У капитана по скулам румянец потек, он что-то сказать хочет, но что скажешь, когда ефрейтор кругом прав, когда он уже не ефрейтор, а просто Зыбин Алексей Андреевич, одна тысяча девятьсот двадцать второго года рождения. На солдат взглядываю: кое-кто одобряет ефрейтора, а кое-кто нет. Я не то чтобы одобряю, но и не осуждаю. Свои погоны я сниму, и сниму аккуратно, пыль обдую. Пускай на память остаются. Тем более что один погон, левый, у меня особенный. Малиновый кант на нем пулей порван. Погон у меня приподнимается, когда я плечом шевелю. Вот по нему и шуранула пуля. Если бы немец чуть ниже взял, то амба бы мне.
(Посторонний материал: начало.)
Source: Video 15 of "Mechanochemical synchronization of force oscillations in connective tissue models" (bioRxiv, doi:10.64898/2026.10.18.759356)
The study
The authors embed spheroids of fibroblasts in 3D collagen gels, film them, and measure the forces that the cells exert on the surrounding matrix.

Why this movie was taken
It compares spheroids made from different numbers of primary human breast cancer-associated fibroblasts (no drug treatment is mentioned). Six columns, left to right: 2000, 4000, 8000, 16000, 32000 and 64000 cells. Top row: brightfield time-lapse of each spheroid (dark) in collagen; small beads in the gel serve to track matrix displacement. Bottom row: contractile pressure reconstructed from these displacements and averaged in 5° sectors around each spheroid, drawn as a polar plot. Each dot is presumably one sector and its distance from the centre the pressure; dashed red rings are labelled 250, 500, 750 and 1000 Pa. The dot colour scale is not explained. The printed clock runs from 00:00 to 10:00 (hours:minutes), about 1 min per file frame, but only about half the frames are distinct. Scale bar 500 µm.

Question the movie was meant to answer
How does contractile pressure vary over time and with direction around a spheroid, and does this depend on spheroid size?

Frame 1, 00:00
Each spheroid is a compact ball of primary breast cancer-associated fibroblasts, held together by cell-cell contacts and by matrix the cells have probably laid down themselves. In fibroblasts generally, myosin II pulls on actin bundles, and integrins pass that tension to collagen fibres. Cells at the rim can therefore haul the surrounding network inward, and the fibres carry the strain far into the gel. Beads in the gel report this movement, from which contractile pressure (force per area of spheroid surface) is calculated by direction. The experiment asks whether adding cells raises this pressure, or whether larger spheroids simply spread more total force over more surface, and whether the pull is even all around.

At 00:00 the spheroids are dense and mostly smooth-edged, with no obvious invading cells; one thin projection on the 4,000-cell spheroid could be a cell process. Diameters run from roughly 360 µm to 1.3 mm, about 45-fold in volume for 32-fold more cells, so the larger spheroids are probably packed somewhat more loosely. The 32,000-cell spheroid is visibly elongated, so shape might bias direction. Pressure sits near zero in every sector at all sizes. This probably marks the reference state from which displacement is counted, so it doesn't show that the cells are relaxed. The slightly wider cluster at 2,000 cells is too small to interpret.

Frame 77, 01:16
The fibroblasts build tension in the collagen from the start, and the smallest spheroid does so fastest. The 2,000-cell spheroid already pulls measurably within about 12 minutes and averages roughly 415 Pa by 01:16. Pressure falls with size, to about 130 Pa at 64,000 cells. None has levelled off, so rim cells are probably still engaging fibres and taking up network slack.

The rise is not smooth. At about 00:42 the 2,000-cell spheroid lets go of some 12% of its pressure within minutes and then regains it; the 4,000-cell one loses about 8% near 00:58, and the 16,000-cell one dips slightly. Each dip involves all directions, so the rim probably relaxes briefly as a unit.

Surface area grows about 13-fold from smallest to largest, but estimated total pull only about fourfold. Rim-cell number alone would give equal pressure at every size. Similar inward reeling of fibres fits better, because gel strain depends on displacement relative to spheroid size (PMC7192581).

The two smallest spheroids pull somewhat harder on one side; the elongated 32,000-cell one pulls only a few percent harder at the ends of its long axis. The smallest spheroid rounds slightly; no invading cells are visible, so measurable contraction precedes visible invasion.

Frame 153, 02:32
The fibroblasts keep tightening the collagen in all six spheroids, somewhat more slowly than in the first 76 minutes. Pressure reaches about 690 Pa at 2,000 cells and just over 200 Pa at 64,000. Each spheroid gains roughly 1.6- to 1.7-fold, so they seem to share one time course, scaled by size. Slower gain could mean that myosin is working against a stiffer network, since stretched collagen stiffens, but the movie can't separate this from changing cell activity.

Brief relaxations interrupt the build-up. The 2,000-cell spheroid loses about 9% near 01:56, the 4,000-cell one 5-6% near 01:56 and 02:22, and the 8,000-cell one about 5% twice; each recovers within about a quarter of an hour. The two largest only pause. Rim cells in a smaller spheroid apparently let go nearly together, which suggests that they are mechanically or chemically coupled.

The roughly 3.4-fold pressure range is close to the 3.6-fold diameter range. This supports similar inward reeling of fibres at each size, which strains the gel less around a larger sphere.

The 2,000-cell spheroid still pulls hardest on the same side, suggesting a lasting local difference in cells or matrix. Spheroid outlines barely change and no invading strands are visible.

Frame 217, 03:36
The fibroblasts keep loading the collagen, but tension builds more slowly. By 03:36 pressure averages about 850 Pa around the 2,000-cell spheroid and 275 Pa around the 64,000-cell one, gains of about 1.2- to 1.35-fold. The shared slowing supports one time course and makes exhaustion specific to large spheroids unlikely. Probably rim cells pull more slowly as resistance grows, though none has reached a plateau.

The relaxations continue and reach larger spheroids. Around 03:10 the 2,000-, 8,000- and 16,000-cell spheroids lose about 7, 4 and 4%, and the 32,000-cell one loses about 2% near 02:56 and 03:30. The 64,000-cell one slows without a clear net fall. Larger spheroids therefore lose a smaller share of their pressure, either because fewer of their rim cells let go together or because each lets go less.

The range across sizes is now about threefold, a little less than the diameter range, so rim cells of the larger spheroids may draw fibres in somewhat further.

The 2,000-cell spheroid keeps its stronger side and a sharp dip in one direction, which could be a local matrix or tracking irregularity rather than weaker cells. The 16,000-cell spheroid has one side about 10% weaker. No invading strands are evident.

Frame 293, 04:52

— Всего вам хорошего, товарищ капитан! — говорит ефрейтор. Нормально говорит, без подначки. — И вам, братва, всего наилучшего! — Ефрейтор делает ручкой и идет вразвалочку к воротам — сват королю, брат министру.
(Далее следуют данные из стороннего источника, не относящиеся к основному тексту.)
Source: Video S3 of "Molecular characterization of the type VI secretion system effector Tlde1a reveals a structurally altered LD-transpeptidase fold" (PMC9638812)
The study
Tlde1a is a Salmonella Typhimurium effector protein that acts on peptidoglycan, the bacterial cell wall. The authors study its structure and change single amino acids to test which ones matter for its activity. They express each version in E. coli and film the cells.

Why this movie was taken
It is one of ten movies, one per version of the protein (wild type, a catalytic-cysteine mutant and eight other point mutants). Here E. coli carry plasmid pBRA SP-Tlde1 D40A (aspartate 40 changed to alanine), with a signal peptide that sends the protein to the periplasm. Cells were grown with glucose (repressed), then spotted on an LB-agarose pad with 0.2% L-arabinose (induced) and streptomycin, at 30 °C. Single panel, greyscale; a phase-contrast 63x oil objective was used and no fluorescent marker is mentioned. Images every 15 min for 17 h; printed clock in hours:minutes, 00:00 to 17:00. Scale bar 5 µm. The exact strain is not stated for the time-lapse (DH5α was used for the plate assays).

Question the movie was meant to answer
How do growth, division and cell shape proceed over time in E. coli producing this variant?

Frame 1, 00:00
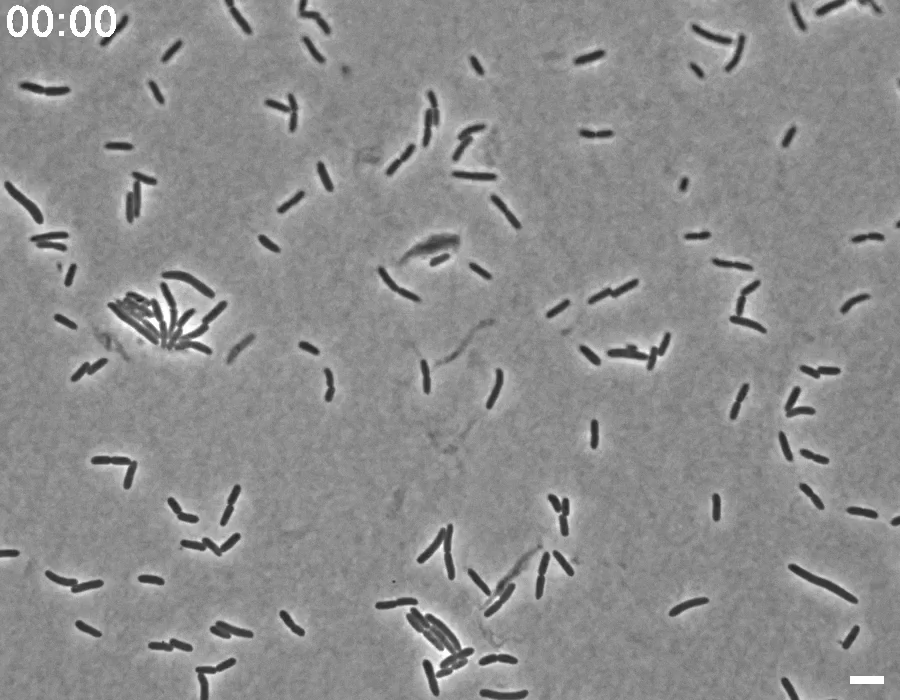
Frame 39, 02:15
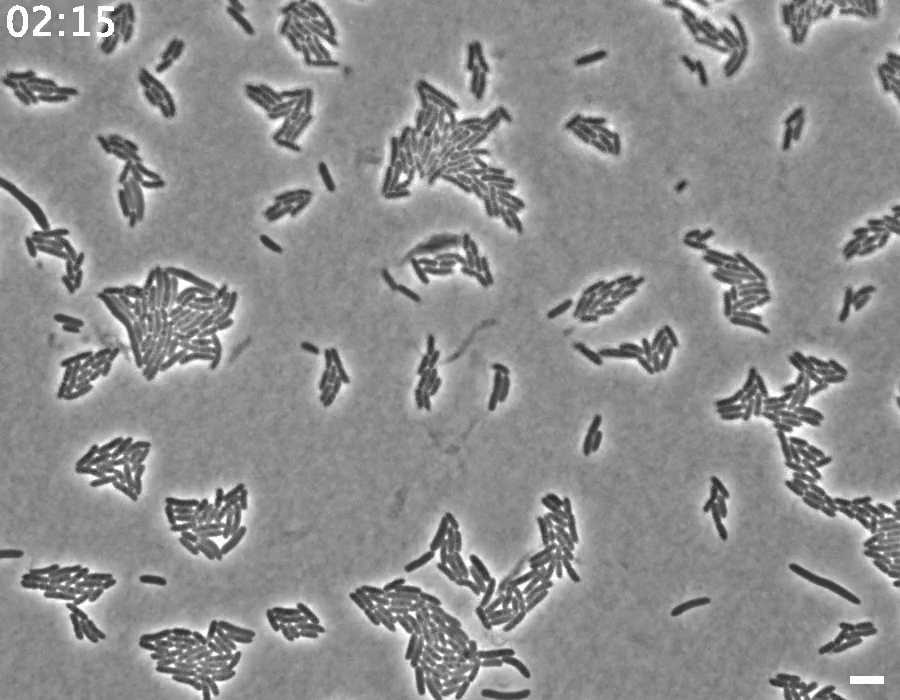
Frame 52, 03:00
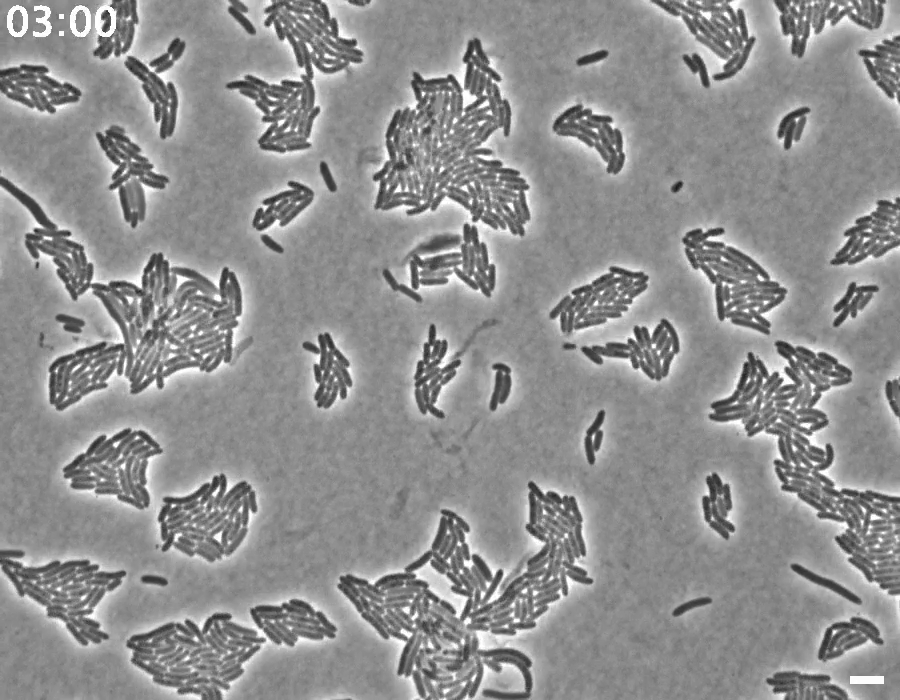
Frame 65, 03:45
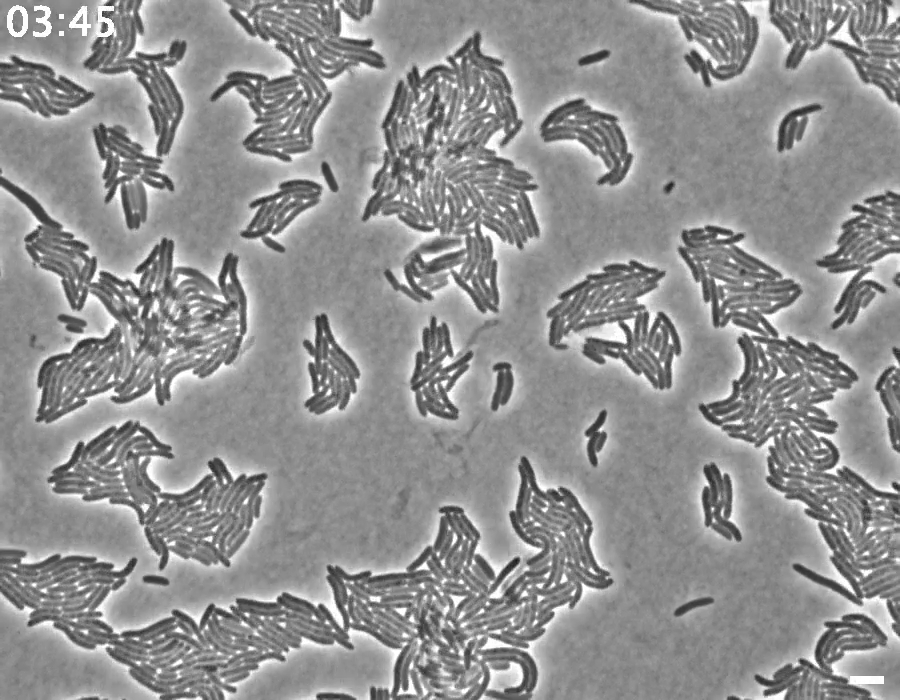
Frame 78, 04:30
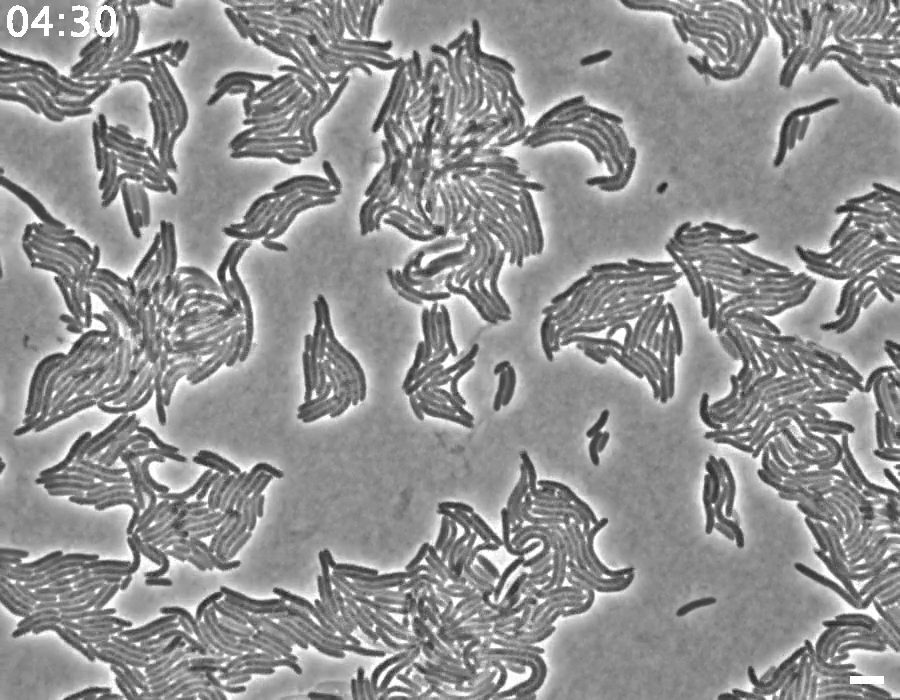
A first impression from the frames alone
Three adjacent founder cells give three different lineage fates. Three rods a few cell lengths apart at 00:00 meet the same pad and inducer. One divides about once, stalls by roughly 02:15 as a hooked pair and stays phase-dark to 17:00. One makes a cluster that is almost entirely ghosts by 08:00. One makes a colony that loses its outer rods but keeps dense, thick survivors to the end. Fate therefore seems to cluster by lineage, which chance lysis alone would not predict. Inherited differences in plasmid copy number, expression onset or effector dose are a plausible inference. Three lineages cannot exclude coincidence.

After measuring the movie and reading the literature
Three neighbouring cells' fates look like chance
Three neighbouring bacteria do end differently, but founders that stop early are also found where the toxin variant is inactive, and death among the growing families was not shown to follow ancestry.

The first reader saw three neighbouring founders end differently and suggested that fate under Tlde1a D40A runs in lineages. The decisive test, lysis times of sisters, cousins and strangers, could not be run, because cells in dense colonies could not be segmented. What follows uses founder territories instead.

The three cells are real, and drift or repeated frames do not explain them. The description needs correcting. The hooked 'pair' is three cells by eye and vacuolates late, its dark area falling from 704 to 288 px. The V cluster keeps one dark rod. The triangular colony takes in a separate rod that never grew.

Is the stall caused by the toxin? It is at least not specific to it. Among founders still isolated at 3 h, less than threefold growth occurred in 18 of 45 with active effector (D40A, wild type) and 27 of 68 with three inert variants. Two of those 27 grew later. All founders give 41/135 against 50/147, p = 0.53, but a montage shows that some crowded ones are labelling errors. Stalled pairs and trios in C131A and G130Q look like the hooked group before they are overgrown. Why founders stall is untested; the pad contains streptomycin, so lack of resistance plasmid is one guess. The hooked cells' slight later growth and vacuolation leave room for an added effector effect.

Among growing founders, is lysis shared by family? Intraclass correlation is 0.04-0.09 in D40A and 0.06-0.15 in wild type, with no consistent within-founder likeness at matched distance. In merged colonies, 6 of 8 tests cannot tell true founder territories from random contiguous ones; two give p = 0.01 without repeating at other times. The test usually detects an injected founder effect of half a standard deviation and often misses 0.3. The V is lowest of 42 lineages at 8 h (0.16, mean 0.45). Alone that has P = 0.017-0.063; as the lowest of 42 it is expected with P = 0.77-0.99, in a rough model that assumes cell size and over-predicts spread.

So the three fates fit one founder from a stalled class also seen without active effector, and two families from a broad lysis distribution. Lineage inheritance is not shown, and a weak form is not excluded.

The paper reports that D40A cells swell and lyse and plots length at 4.5 h; the text, Figure 5 and supplement passages I read do not analyse lineages or stalled founders. Reduced plasmid copy number protects survivors of another arabinose-driven toxin, and arrest can lag plasmid loss. Neither copy number nor dose was measured here.

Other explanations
Inherited plasmid copy number, expression onset or dose sets lysis time (about 15% as a real but weak effect; under 5% as the main cause). For: V lyses mostly between 5.5 and 7.5 h; 2 of 8 tests at p = 0.01. Against: low ICC and no consistent within-founder likeness at matched distance, no overdispersion in 42 D40A or 40 WT lineages, a surviving rod in the V and mixed fates in the triangle. Cause unmeasured.

Local contact or mechanics drives lysis (about 10% as a contributor). For: patches 8-17 px apart are more alike (same-founder semivariance 0.64-0.84). Against: that is near one cell width, so it may be the same cell.

Hooked stall caused by the effector (about 15%). For: slight later growth and late vacuolation. A WT stalled group (21) also shows vacuole-like clearing late. Against: isolated stalled founders 18/45 active and 27/68 inert.

Drift or file artefact (under 3%): excluded by a check. Mixed founders: true of the triangular colony through rod 54.

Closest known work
PMC9638812 (source, opened): nearest. Same movies; reports swelling and lysis of D40A as a population, no lineage analysis. What is left beyond it is a negative check and a count of stalled founders in five movies; no new biology.

PMC11237751 (opened, passages): survivors of arabinose-induced plasmid-borne ParE have reduced plasmid copy number. Same: arabinose-driven toxin, unequal survival. Differs: gyrase toxin, culture survivors, copy number measured; here it is not.

PMC10899753 (opened, passages): single-cell time-lapse of plasmid loss; after losing a ccd plasmid cells divide normally about 2 h, then plateau. Same: delayed arrest. Differs: toxin-antitoxin decay, not streptomycin.

PMC6624276 and PMC7932692 (abstracts only, not opened): pre-treatment expression and death time; non-genetic inheritance between sisters. They make a lineage effect plausible in general.

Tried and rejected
First labels included debris, so a darkness filter was added. S128A tracking failed from field drift (26 of 29 scored non-growing, visibly wrong) and is excluded. A montage of every partial-growth founder in D40A, C131A and WT showed that several crowded ones are label errors, not stalls (for example D40A 16, 44, 88; C131A 71, 79; WT 15), so the all-founder counts are inflated; the isolated ones do look like small, slow or stopped groups at 4.5 h, apart from C131A 54, which is overgrown by then. Two isolated G130Q founders counted under threefold (10 and 24) kept growing to 6.5-7.9x by 4.5 h, so the inert total is at most 25/68 true stalls. Isolated sets also over-represent slow growers, since fast growers touch neighbours. W93A and G130Q were not montaged. Width estimates were rejected because touching cells merge. Colony size did not predict survival (Spearman -0.11, p = 0.48). Swollen survivors spread over ghosts and blur late patch states. A folder I had not opened (other8) was listed and not used.

Капитан исчезает, а солдаты колготню начинают. Одни осуждают ефрейтора, другие возражают:

— Чего там? Правильно врезал. Может, у него война в самых печенках сидит.

Ну и состояние! Одной ногой дома, в Москве, другой — в прежней жизни, в армии. Утром прогнешься и долго не можешь сообразить, где ты. Лежишь с открытыми глазами и ждешь: сейчас проскрипят сапоги и дневальный крикнет:

— Подъем!

Пока на мне военная одежда: сапоги, гимнастерка, галифе, шинель, шапка-ушанка. Но скоро шинель побоку — мне уже пальто шьется. Вернее, перешивается. После дяди-ополченца, старого холостяка, отличное пальто осталось: коричневый драп высшего качества. Катюша, соседка, уже третий день трудится. Придет с работы и до самой ночи порет, кроит, пьет. Мне слышно, как стучит ее швейная машинка. Есть в этом стуке что-то от автоматных очередей. Впрочем, это, может, только кажется мне. Я теперь любой звук сравниваю то с выстрелами, то со взрывами, то с лязгом танковых гусениц — короче говоря, с тем, что издает война.